__Your instructions__
Once the pictures have been removed, repeat the remainder of the records exactly.
** Opening Source data block **
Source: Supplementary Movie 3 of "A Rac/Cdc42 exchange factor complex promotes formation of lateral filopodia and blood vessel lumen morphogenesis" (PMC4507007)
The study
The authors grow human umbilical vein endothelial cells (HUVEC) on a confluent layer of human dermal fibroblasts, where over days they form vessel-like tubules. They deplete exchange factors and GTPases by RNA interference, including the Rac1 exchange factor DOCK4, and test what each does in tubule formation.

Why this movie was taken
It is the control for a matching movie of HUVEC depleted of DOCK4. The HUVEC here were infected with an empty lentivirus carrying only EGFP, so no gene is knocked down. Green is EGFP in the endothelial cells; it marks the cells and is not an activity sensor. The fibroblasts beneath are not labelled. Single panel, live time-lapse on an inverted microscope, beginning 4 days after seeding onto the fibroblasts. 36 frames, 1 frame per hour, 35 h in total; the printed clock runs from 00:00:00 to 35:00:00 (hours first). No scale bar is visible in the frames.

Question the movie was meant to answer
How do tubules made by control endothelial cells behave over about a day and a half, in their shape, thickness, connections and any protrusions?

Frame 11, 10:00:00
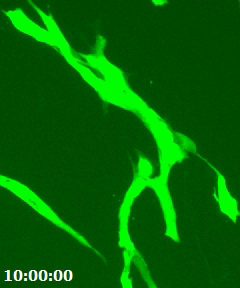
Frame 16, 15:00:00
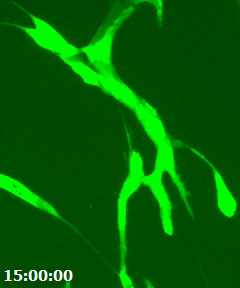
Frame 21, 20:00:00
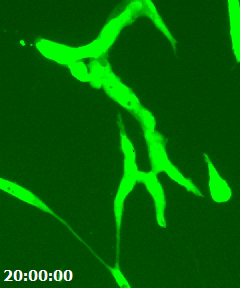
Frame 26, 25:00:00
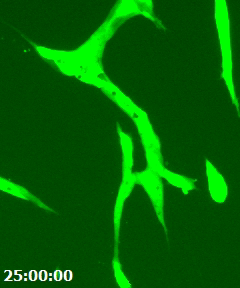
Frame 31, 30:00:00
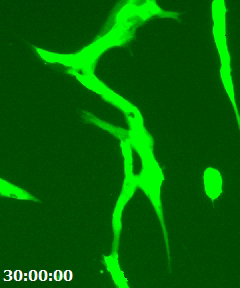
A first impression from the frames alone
Several attachments let go within about two hours across the network, as the tubule turns lumpy. Between about 17 and 20 h the frames show the outer continuation's thread breaking near the tubule, the fork's outer arm pulling in its paired tails and leaving fragments, the central cord's thread to the tubule being lost, a cell at the fork standing out as a rounded body, and the main tubule becoming lumpy. The notes treat these as separate events. My inference is either a shared mechanical release, in which losing peripheral anchorage lets a taut cord slacken, or a culture-wide disturbance that raised contractility. Different parts of the network may be coupled over much of its length.

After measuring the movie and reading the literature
Thread losses, no sign of coordinated network release
In one film of a vessel-like network, two thin attachments broke and a third lapsed briefly between about 16 and 20 hours, but losses are common through the film and nothing measured shows a shared release, although a small burst of three or four would escape the test used.

The tests that would settle this cannot be run: nobody cut a thread, imaged myosin or followed many fields, and with hourly frames of one field a burst of three or four losses would usually escape detection (3-6% power for 3-6 added losses). What follows is absence of support, not disproof.

Human endothelial cells on fibroblasts build cords that keep extending and withdrawing thin processes. The first reader proposed that between 17 and 20 h several attachments let go together as the tubule turned lumpy, hinting at mechanical coupling.

Two of the three attachments did let go. The thread to a teardrop-shaped cell is intact at 18 h and broken at 19 h. The outer arm loses one tail by 17 h and the other by 20 h, and has a tail again at 22 h. The third, from the central cord, only lapses: touching at 17 h, open at 18-20 h, touching again at 21-24 h. A lobe at the fork and a notched outline are seen and fade.

The grouping is weaker. Tip-like losses sum to 13 in the three hours against 9.6 expected, so the stretch is busy, but 6 of 33 windows reach that, and none of 20 scan tests across settings is significant. Area lost is average. Bumpiness rises from 16 to 20 h, but is matched at other hours. Growth continues, with a new branch reaching the teardrop cell just before its older thread breaks.

A taut network should have a straight thread and recoil. This one thread bowed increasingly from 15 to 18 h; the direction survives jittered and fixed endpoints, the size does not. The tubule shifted no more at rupture than at other hours. Tension itself was not measured, and a thread stuck to fibroblasts may curve under load.

A culture disturbance is not seen: background, sharpness and position are steady, and Movie 4's losses do not correlate, though simultaneous imaging is unproven. Breakages are plain in Movie 5. Some 3-6 h windows in Movies 4 and 5 are nominally clustered, uncorrected and at other hours.

The paper describes control tubules as actively remodelling, places days 3-7 in a 'dynamic remodelling' stage, and prints this movie, scoring lasting protrusions and anastomoses only. Retraction and disconnection are described elsewhere. Ordinary turnover of processes is the best reading, about 75%; independence of the events is inferred.

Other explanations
A. Shared mechanical release, about 10%. Predicts a straight thread and recoil at rupture. Against: arc/chord of the teardrop thread rose from 15 to 18 h, 1.01, 1.03, 1.08, 1.14; with endpoints jittered +/-3 px medians are 1.02, 1.04, 1.09, 1.15; with fixed endpoints 1.01, 1.03, 1.07, 1.07. So bowing is robust in direction but its size depends on the endpoints; it was also not steady earlier (1.06 jittered, 1.02 fixed at 14 h). n = 1 thread, and one pinned to fibroblasts can curve under load, so tension is untested. At the rupture interval (18->19 h) patch shifts were <=0.4 px on the two tubule patches and 1.1 px on the fork; other hours reach 2.0 (13->14 h), 1.3 (15->16 h) and 1.6 px (22->23 h). Hourly frames could miss fast recoil. For: the bumpy outline around 19-20 h.
B. Culture-wide disturbance, about 7%. Against: steady background, sharpness and registration; growth continues; Movie 4's losses do not correlate (r = 0.08, p = 0.43). Not excluded: Movie 4's largest count at the first setting is 16-19 h (p = 0.38), near this window; simultaneous imaging is not established; medium was replenished every 2 days and the time is not given.
C. A dividing or dying cell at the fork, about 8%. The lobe flattened within 4 h; there is no nuclear marker, so it is untested, and it would not explain the distant events.

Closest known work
Nearest: PMC4507007 (source, passages and figures opened): same movie, active remodelling described; detachments not counted. What is left beyond it is only the timing of a few individual losses.
PMC6240100 (passages opened): in PI3K-inhibited zebrafish, new contacts form and then retract or disconnect, tied to contractility. Same: contact made then lost. Differs: drug, in vivo, no synchrony.
PMC10059686 (passages opened): HUVEC bead sprouts over 60 h; control sprouts retract little, SUN1-depleted ones more. Same cell type and live scoring. Differs: 3D gel, and its control retraction is lower than the thread loss here, though it scores whole sprouts.
PMC3795766 (passages opened): zebrafish vessel pruning, with cell rearrangement to a single contact point before detachment. Differs: perfused vessel, cell death, flow.
PMC9424768 (opening only): long-range mechanical communication in smooth muscle cells on Matrigel; makes coupling plausible, does not show it here.

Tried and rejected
Whole-tubule width tracing included junctions; replaced by the middle segment. Component counting for the left thread was uninformative. Cross-movie correlation found nothing. Under-dispersion claim tested and dropped. Corrected on re-check: hour labels of the patch shifts, the positive-control count, and the weight put on the scan test given its power. Loss counts include cell movement and debris, so they are an index. Searches in checks gave mostly irrelevant papers; no match there means little.
** Closing Source data block **
__Answer below__
Source: Supplementary Movie 3 of "A Rac/Cdc42 exchange factor complex promotes formation of lateral filopodia and blood vessel lumen morphogenesis" (PMC4507007)
The study
The authors grow human umbilical vein endothelial cells (HUVEC) on a confluent layer of human dermal fibroblasts, where over days they form vessel-like tubules. They deplete exchange factors and GTPases by RNA interference, including the Rac1 exchange factor DOCK4, and test what each does in tubule formation.

Why this movie was taken
It is the control for a matching movie of HUVEC depleted of DOCK4. The HUVEC here were infected with an empty lentivirus carrying only EGFP, so no gene is knocked down. Green is EGFP in the endothelial cells; it marks the cells and is not an activity sensor. The fibroblasts beneath are not labelled. Single panel, live time-lapse on an inverted microscope, beginning 4 days after seeding onto the fibroblasts. 36 frames, 1 frame per hour, 35 h in total; the printed clock runs from 00:00:00 to 35:00:00 (hours first). No scale bar is visible in the frames.

Question the movie was meant to answer
How do tubules made by control endothelial cells behave over about a day and a half, in their shape, thickness, connections and any protrusions?

Frame 11, 10:00:00
Frame 16, 15:00:00
Frame 21, 20:00:00
Frame 26, 25:00:00
Frame 31, 30:00:00
A first impression from the frames alone
Several attachments let go within about two hours across the network, as the tubule turns lumpy. Between about 17 and 20 h the frames show the outer continuation's thread breaking near the tubule, the fork's outer arm pulling in its paired tails and leaving fragments, the central cord's thread to the tubule being lost, a cell at the fork standing out as a rounded body, and the main tubule becoming lumpy. The notes treat these as separate events. My inference is either a shared mechanical release, in which losing peripheral anchorage lets a taut cord slacken, or a culture-wide disturbance that raised contractility. Different parts of the network may be coupled over much of its length.

After measuring the movie and reading the literature
Thread losses, no sign of coordinated network release
In one film of a vessel-like network, two thin attachments broke and a third lapsed briefly between about 16 and 20 hours, but losses are common through the film and nothing measured shows a shared release, although a small burst of three or four would escape the test used.

The tests that would settle this cannot be run: nobody cut a thread, imaged myosin or followed many fields, and with hourly frames of one field a burst of three or four losses would usually escape detection (3-6% power for 3-6 added losses). What follows is absence of support, not disproof.

Human endothelial cells on fibroblasts build cords that keep extending and withdrawing thin processes. The first reader proposed that between 17 and 20 h several attachments let go together as the tubule turned lumpy, hinting at mechanical coupling.

Two of the three attachments did let go. The thread to a teardrop-shaped cell is intact at 18 h and broken at 19 h. The outer arm loses one tail by 17 h and the other by 20 h, and has a tail again at 22 h. The third, from the central cord, only lapses: touching at 17 h, open at 18-20 h, touching again at 21-24 h. A lobe at the fork and a notched outline are seen and fade.

The grouping is weaker. Tip-like losses sum to 13 in the three hours against 9.6 expected, so the stretch is busy, but 6 of 33 windows reach that, and none of 20 scan tests across settings is significant. Area lost is average. Bumpiness rises from 16 to 20 h, but is matched at other hours. Growth continues, with a new branch reaching the teardrop cell just before its older thread breaks.

A taut network should have a straight thread and recoil. This one thread bowed increasingly from 15 to 18 h; the direction survives jittered and fixed endpoints, the size does not. The tubule shifted no more at rupture than at other hours. Tension itself was not measured, and a thread stuck to fibroblasts may curve under load.

A culture disturbance is not seen: background, sharpness and position are steady, and Movie 4's losses do not correlate, though simultaneous imaging is unproven. Breakages are plain in Movie 5. Some 3-6 h windows in Movies 4 and 5 are nominally clustered, uncorrected and at other hours.

The paper describes control tubules as actively remodelling, places days 3-7 in a 'dynamic remodelling' stage, and prints this movie, scoring lasting protrusions and anastomoses only. Retraction and disconnection are described elsewhere. Ordinary turnover of processes is the best reading, about 75%; independence of the events is inferred.

Other explanations
A. Shared mechanical release, about 10%. Predicts a straight thread and recoil at rupture. Against: arc/chord of the teardrop thread rose from 15 to 18 h, 1.01, 1.03, 1.08, 1.14; with endpoints jittered +/-3 px medians are 1.02, 1.04, 1.09, 1.15; with fixed endpoints 1.01, 1.03, 1.07, 1.07. So bowing is robust in direction but its size depends on the endpoints; it was also not steady earlier (1.06 jittered, 1.02 fixed at 14 h). n = 1 thread, and one pinned to fibroblasts can curve under load, so tension is untested. At the rupture interval (18->19 h) patch shifts were <=0.4 px on the two tubule patches and 1.1 px on the fork; other hours reach 2.0 (13->14 h), 1.3 (15->16 h) and 1.6 px (22->23 h). Hourly frames could miss fast recoil. For: the bumpy outline around 19-20 h.
B. Culture-wide disturbance, about 7%. Against: steady background, sharpness and registration; growth continues; Movie 4's losses do not correlate (r = 0.08, p = 0.43). Not excluded: Movie 4's largest count at the first setting is 16-19 h (p = 0.38), near this window; simultaneous imaging is not established; medium was replenished every 2 days and the time is not given.
C. A dividing or dying cell at the fork, about 8%. The lobe flattened within 4 h; there is no nuclear marker, so it is untested, and it would not explain the distant events.

Closest known work
Nearest: PMC4507007 (source, passages and figures opened): same movie, active remodelling described; detachments not counted. What is left beyond it is only the timing of a few individual losses.
PMC6240100 (passages opened): in PI3K-inhibited zebrafish, new contacts form and then retract or disconnect, tied to contractility. Same: contact made then lost. Differs: drug, in vivo, no synchrony.
PMC10059686 (passages opened): HUVEC bead sprouts over 60 h; control sprouts retract little, SUN1-depleted ones more. Same cell type and live scoring. Differs: 3D gel, and its control retraction is lower than the thread loss here, though it scores whole sprouts.
PMC3795766 (passages opened): zebrafish vessel pruning, with cell rearrangement to a single contact point before detachment. Differs: perfused vessel, cell death, flow.
PMC9424768 (opening only): long-range mechanical communication in smooth muscle cells on Matrigel; makes coupling plausible, does not show it here.

Tried and rejected
Whole-tubule width tracing included junctions; replaced by the middle segment. Component counting for the left thread was uninformative. Cross-movie correlation found nothing. Under-dispersion claim tested and dropped. Corrected on re-check: hour labels of the patch shifts, the positive-control count, and the weight put on the scan test given its power. Loss counts include cell movement and debris, so they are an index. Searches in checks gave mostly irrelevant papers; no match there means little.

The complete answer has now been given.